## Your instructions
Retype each line of the data below exactly, beginning with the first and ending with the one that contains "Frame 377, 0:33:11.672". Pictures do not belong in the copy.

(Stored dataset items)
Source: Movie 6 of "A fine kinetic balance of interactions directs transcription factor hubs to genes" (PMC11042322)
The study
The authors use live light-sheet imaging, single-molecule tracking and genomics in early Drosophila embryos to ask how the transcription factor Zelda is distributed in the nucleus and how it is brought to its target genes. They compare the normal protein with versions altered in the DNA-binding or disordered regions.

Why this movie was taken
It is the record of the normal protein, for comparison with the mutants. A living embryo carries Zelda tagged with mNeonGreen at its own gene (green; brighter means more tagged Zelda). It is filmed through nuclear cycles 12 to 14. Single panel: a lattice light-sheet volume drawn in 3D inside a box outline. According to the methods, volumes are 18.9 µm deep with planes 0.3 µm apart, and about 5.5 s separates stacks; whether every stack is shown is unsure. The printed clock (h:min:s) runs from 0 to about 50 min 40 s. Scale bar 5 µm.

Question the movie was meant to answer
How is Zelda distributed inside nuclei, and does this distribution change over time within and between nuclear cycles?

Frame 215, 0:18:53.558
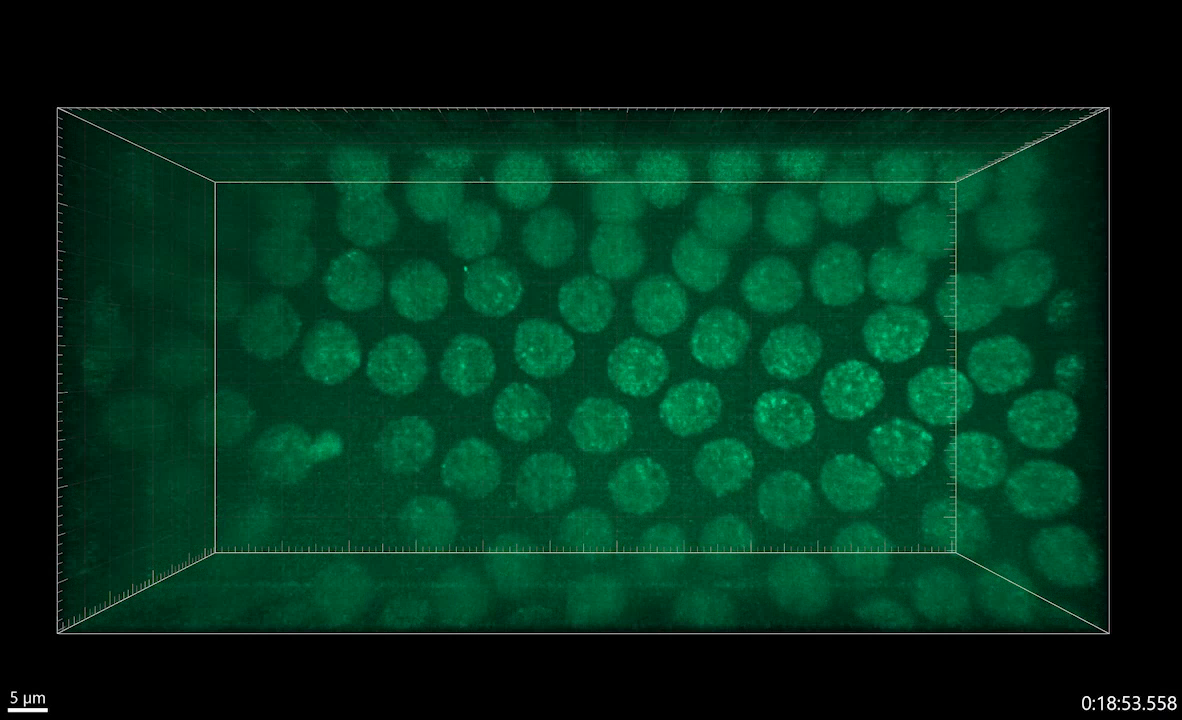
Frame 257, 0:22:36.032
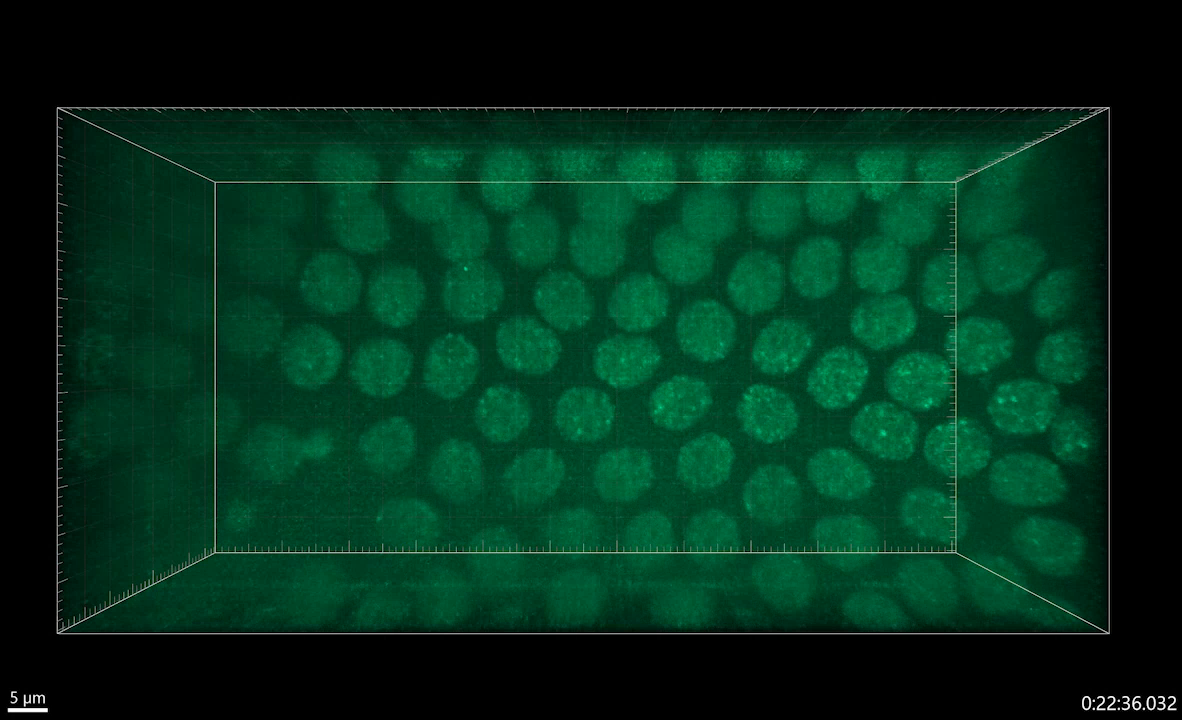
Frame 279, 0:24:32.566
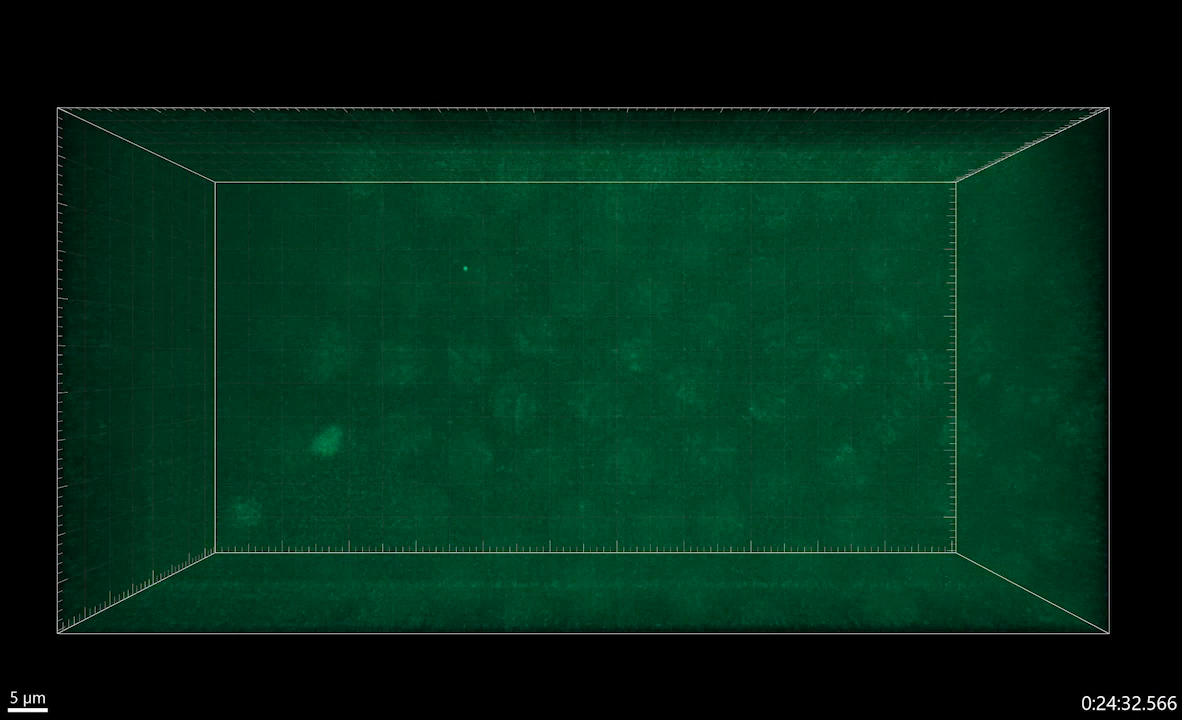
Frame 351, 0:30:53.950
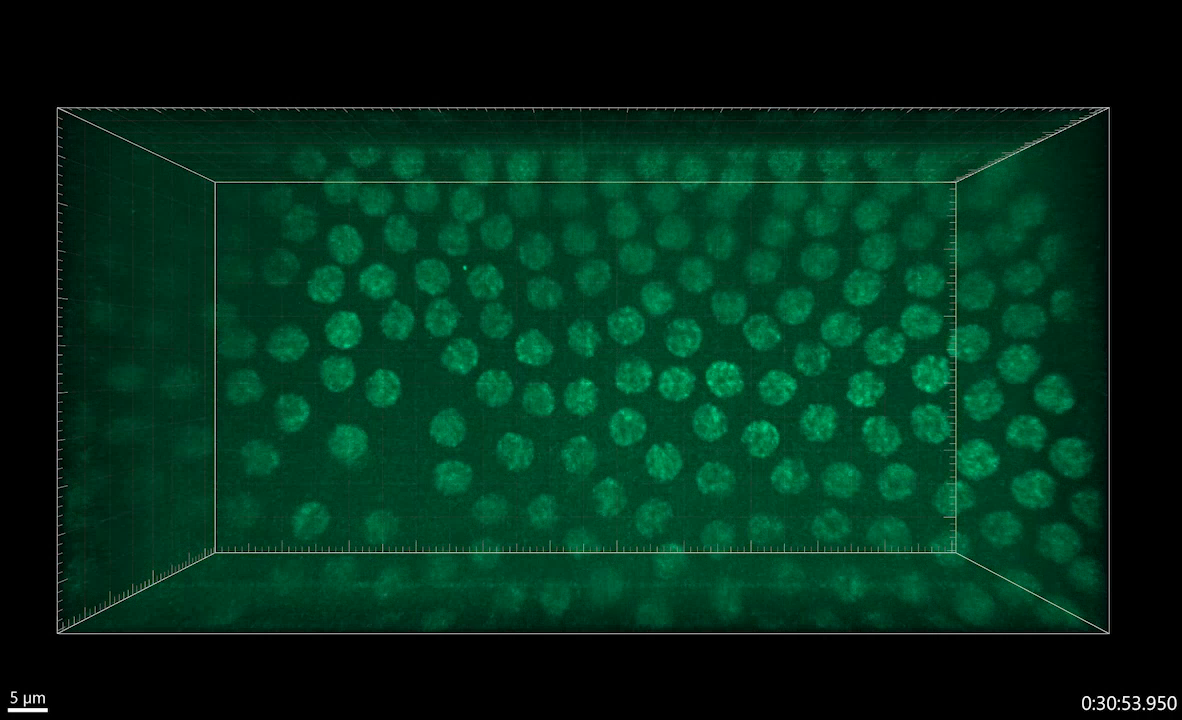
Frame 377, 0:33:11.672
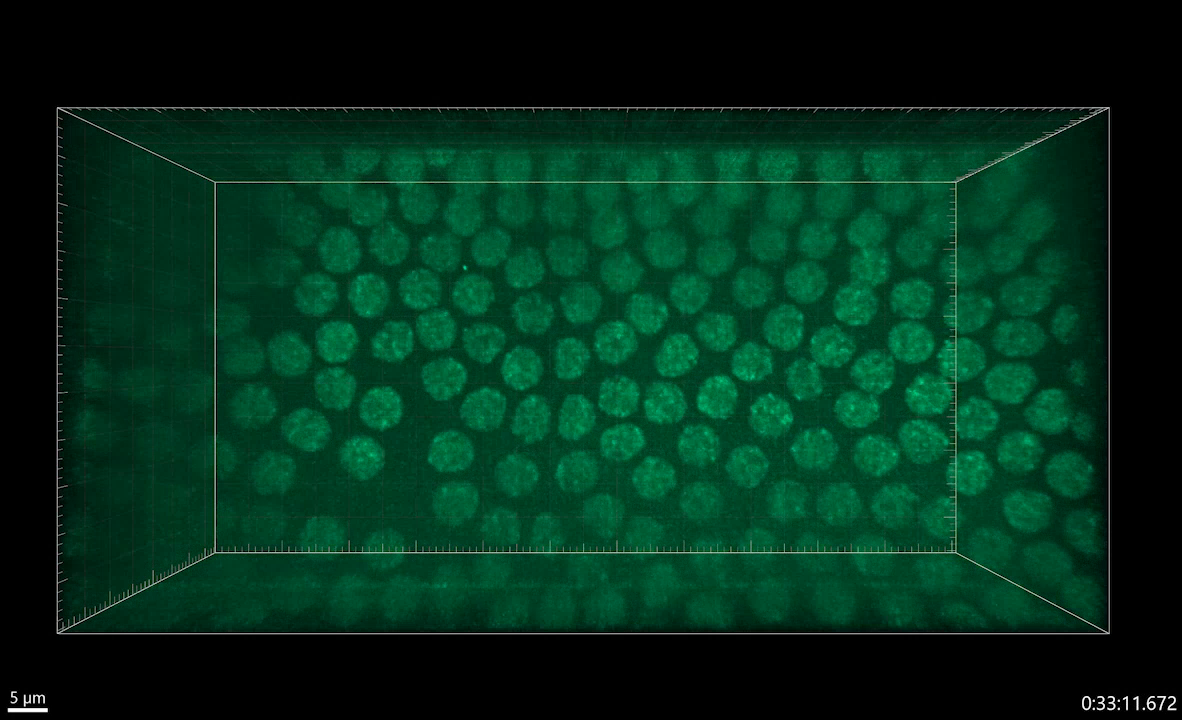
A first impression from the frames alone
The abnormal nucleus keeps its Zelda after the neighbours have emptied, then loses it late. Seen: at 24:32 it stands out while the nucleus it touched has nearly emptied; it is faint by about 26:00 and gone by 27:27. Known: nuclei here share a cytoplasm and normally lose Zelda as the envelope becomes permeable. Inference: its envelope opens late, or stays closed and takes up released Zelda, even though mitotic kinase activity in the surrounding cytoplasm should be similar. That would imply that mitotic release depends on a nucleus-intrinsic state such as damage, DNA content or centrosome loss. Sinking could explain the final loss.

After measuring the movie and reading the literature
One fused fly nucleus empties Zelda late
In one living fly embryo, one small nucleus that appears to have formed when two neighbouring young nuclei merged kept its Zelda protein about 100 seconds longer than 49 measured neighbours at the next mitosis; why it did so is untested.

The key tests could not be run: this movie has no marker for DNA, envelope, centrosomes or inert import, and the rendering hides depth. What follows concerns one merged nucleus in one embryo.

In the early fly embryo many nuclei share one cytoplasm and lose Zelda almost together at mitosis. The reported exception is real. At the cycle 13 mitosis, 49 of 49 tracked nuclei reach half of their Zelda at frames 267-276. The compact nucleus stays level until about frame 278 and reaches half near frame 290, about 103 s after the median and 74 s after the slowest. It is far above random background, and there are no duplicated frames.

Its history can be followed. Two lobes appear at frames 86-90, touch by 96, become a rod by 107-111 and one compact nucleus by 132. A failed division is the natural inference. The lobes did not fill unusually late once the left-right wave of filling was fitted, +2.8 frames against a scatter of 3.4, so a delay carried over from that division is not supported.

While it empties, its width hardly changes as the peak falls 60%, which favours leakage. It does drift about 8 px, toward the image centre, and shrinks at the very end, so some sinking is possible. A faint signal returns about 15 px away as neighbours refill; that it is the same nucleus is an inference.

Late envelope opening is the best reading. A cause inside the nucleus is weaker. The other visible body fades at nearly the same time, so lying outside the cortical layer may be what matters. Nor is late emptying a rule: in the cycle 12 mitosis 6 of 6 measured bodies kept 65-92% of their signal and did not empty. Three of four other movies show persistent bodies, some fading late, but none traced to a merged pair. Uptake of neighbours' Zelda is not established.

The source paper studies interphase hubs. Its text, Figs 1, 4 and S6 do not show or mention this. The nearest paper opened reports delayed telophase before pairwise loss of sister nuclei, and finds NLS-GFP import unaffected early in the interphase after failure. A remembered 1993 study of delayed individual nuclei was not found by search and may already cover it. What remains new is one timed late release. An import reporter, an envelope marker and depth-matched healthy nuclei would separate damage from position.

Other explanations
1. Position or depth: bodies outside the normal cortical layer respond later, whatever their own state. About 22%. For: 2 of 2 bodies fade late together; deep bodies in other movies are out of phase. Against: nothing decisive; the 6 of 6 cycle 12 bodies that do not empty show that such bodies do not all behave alike.
2. Sinking or leaving the volume. About 9%. For: 8 px drift toward the image centre, late shrinkage, dim diffuse return. Against: width constant while the peak falls 60%; signal returns nearby.
3. Envelope-less aggregate. About 4%. For: 6 of 6 cycle 12 bodies persist. Against: followed from two re-filling lobes, and it empties.
4. Zelda held on condensed or damaged chromatin after envelope opening. About 4%. For: no envelope marker. Against: signal fills an unchanged outline.
5. Display or tracking artefact: under 1%.

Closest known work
Nearest opened: PMC13197460, Nat Commun 2026. Same: in syncytial fly embryos, segregation defects and delayed telophase precede pairwise loss of sister nuclei at all tested temperatures; after mitotic failure, import of NLS-GFP in early interphase 14 is unaffected, while SLBP import is slower. Differs: in the passages read it follows the interphase after failure; it does not time release of a nuclear protein at the next mitosis. What is left as new: one timed late release at that next mitosis.
Not opened, abstract openings only: PMC3566930 (maternal MOF loss, mitotic asynchrony and chromatin bridges); PMC7948514 (unfinished replication delays envelope breakdown in Xenopus extract).
Leads: Iampietro 2014 (reference). From memory, Sullivan and colleagues 1993 on delays in individual syncytial nuclei followed by sister fusion and elimination; not found by search, and it could make this finding fully known.

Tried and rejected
Display change or repeated frames: rejected. Sinking as the whole cause of the loss: disfavoured, not excluded. Uptake of neighbours' Zelda: not separable from overlap. A delay already visible when the lobes refilled: not supported, within the scatter of other nuclei. Uniqueness to this nucleus: rejected. A general rule that such bodies empty late: rejected, 6 of 6 cycle 12 bodies did not empty. Automatic peak lists caught box edges, and one tracking run returned nothing; neither was used for counts.

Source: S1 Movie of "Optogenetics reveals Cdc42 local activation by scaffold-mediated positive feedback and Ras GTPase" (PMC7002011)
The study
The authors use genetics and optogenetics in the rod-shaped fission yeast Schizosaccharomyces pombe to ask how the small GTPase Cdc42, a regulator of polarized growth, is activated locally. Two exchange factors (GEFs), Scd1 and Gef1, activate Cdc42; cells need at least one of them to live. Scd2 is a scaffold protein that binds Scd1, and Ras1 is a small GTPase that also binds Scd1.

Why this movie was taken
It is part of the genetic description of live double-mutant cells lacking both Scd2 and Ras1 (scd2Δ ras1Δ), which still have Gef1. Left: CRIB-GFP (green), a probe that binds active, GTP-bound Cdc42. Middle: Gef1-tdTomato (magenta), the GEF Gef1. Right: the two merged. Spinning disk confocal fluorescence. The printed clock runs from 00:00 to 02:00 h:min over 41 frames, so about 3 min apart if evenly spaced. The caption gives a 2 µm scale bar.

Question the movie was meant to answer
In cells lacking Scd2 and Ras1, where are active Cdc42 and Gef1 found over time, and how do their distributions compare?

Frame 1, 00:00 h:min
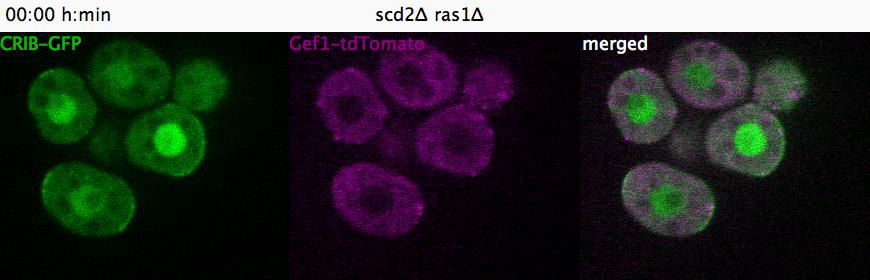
Fission yeast normally grows as a rod because Cdc42-GTP is confined to patches at the cell poles, where it directs actin cable assembly and exocytosis. In wild type, the scaffold Scd2 is thought to link active Cdc42, through its effector kinase Pak1, to the GEF Scd1, so that active Cdc42 recruits more of its own activator, while Ras1 also promotes Scd1 function. With both Scd2 and Ras1 gone, Scd1 probably contributes little, and Gef1 should be the main activator keeping these cells alive. The movie asks whether Gef1 alone can build and hold a Cdc42 zone.

At the start, the cells have largely lost their rod shape and are round to ovoid, which indicates that past growth was poorly focused. Active Cdc42 is still not uniform: CRIB forms faint, broad arcs on parts of the cortex, seen at both ends of the lowest cell and on one side of its neighbour. The strong nuclear CRIB is a known pool of this probe and does not report Cdc42 activity at the membrane. Gef1 is mostly cytosolic and excluded from nuclei, with a few small cortical dots, some near the CRIB arcs. One frame cannot show whether these sites persist or move.

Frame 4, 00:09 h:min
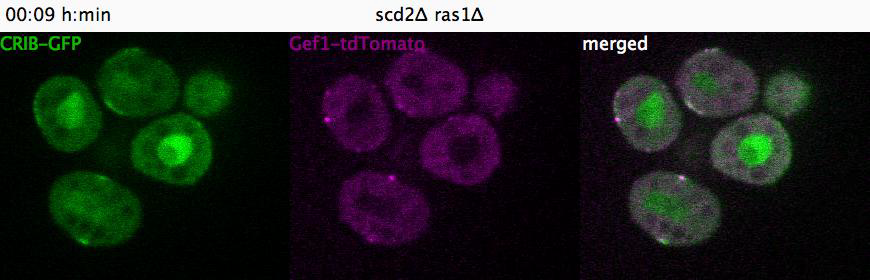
The lowest cell is entering mitosis and moving its active Cdc42 from its ends to its sides. CRIB leaves the two end arcs for a compact site on one long side by 00:06, when the nucleus is still roughly round, and by 00:09 another site stands out on the opposite side. By then the nuclear CRIB pool has dimmed and stretched along the cell's long axis to about twice its width, matched by a stretched Gef1-free area. Two opposed sites beside a lengthening nucleus are what an early division site would show in cross-section. The nearest rounded neighbour, with a round nucleus, shows real wandering: its CRIB arc shifts around the cortex and then weakens. Gef1 alone is therefore probably enough to start Cdc42 activation. Loss of Scd2 alone may not explain the wandering, because scd2Δ cells in another movie of this study are rod-shaped and hold a strong CRIB cap at one pole; losing Ras1 as well probably matters.

Gef1 also gathers in short-lived cortical dots, which only partly match CRIB. On the lowest cell's flank the Gef1 dot coincides with CRIB and brightens as CRIB weakens; in the uppermost cell a dot precedes a CRIB arc at about the same place; the leftmost cell has a bright dot with little CRIB. At 3 min sampling, no consistent order emerges, and some sites may simply leave the focal plane.

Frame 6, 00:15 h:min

## Result of the task
Source: Movie 6 of "A fine kinetic balance of interactions directs transcription factor hubs to genes" (PMC11042322)
The study
The authors use live light-sheet imaging, single-molecule tracking and genomics in early Drosophila embryos to ask how the transcription factor Zelda is distributed in the nucleus and how it is brought to its target genes. They compare the normal protein with versions altered in the DNA-binding or disordered regions.

Why this movie was taken
It is the record of the normal protein, for comparison with the mutants. A living embryo carries Zelda tagged with mNeonGreen at its own gene (green; brighter means more tagged Zelda). It is filmed through nuclear cycles 12 to 14. Single panel: a lattice light-sheet volume drawn in 3D inside a box outline. According to the methods, volumes are 18.9 µm deep with planes 0.3 µm apart, and about 5.5 s separates stacks; whether every stack is shown is unsure. The printed clock (h:min:s) runs from 0 to about 50 min 40 s. Scale bar 5 µm.

Question the movie was meant to answer
How is Zelda distributed inside nuclei, and does this distribution change over time within and between nuclear cycles?

Frame 215, 0:18:53.558
Frame 257, 0:22:36.032
Frame 279, 0:24:32.566
Frame 351, 0:30:53.950
Frame 377, 0:33:11.672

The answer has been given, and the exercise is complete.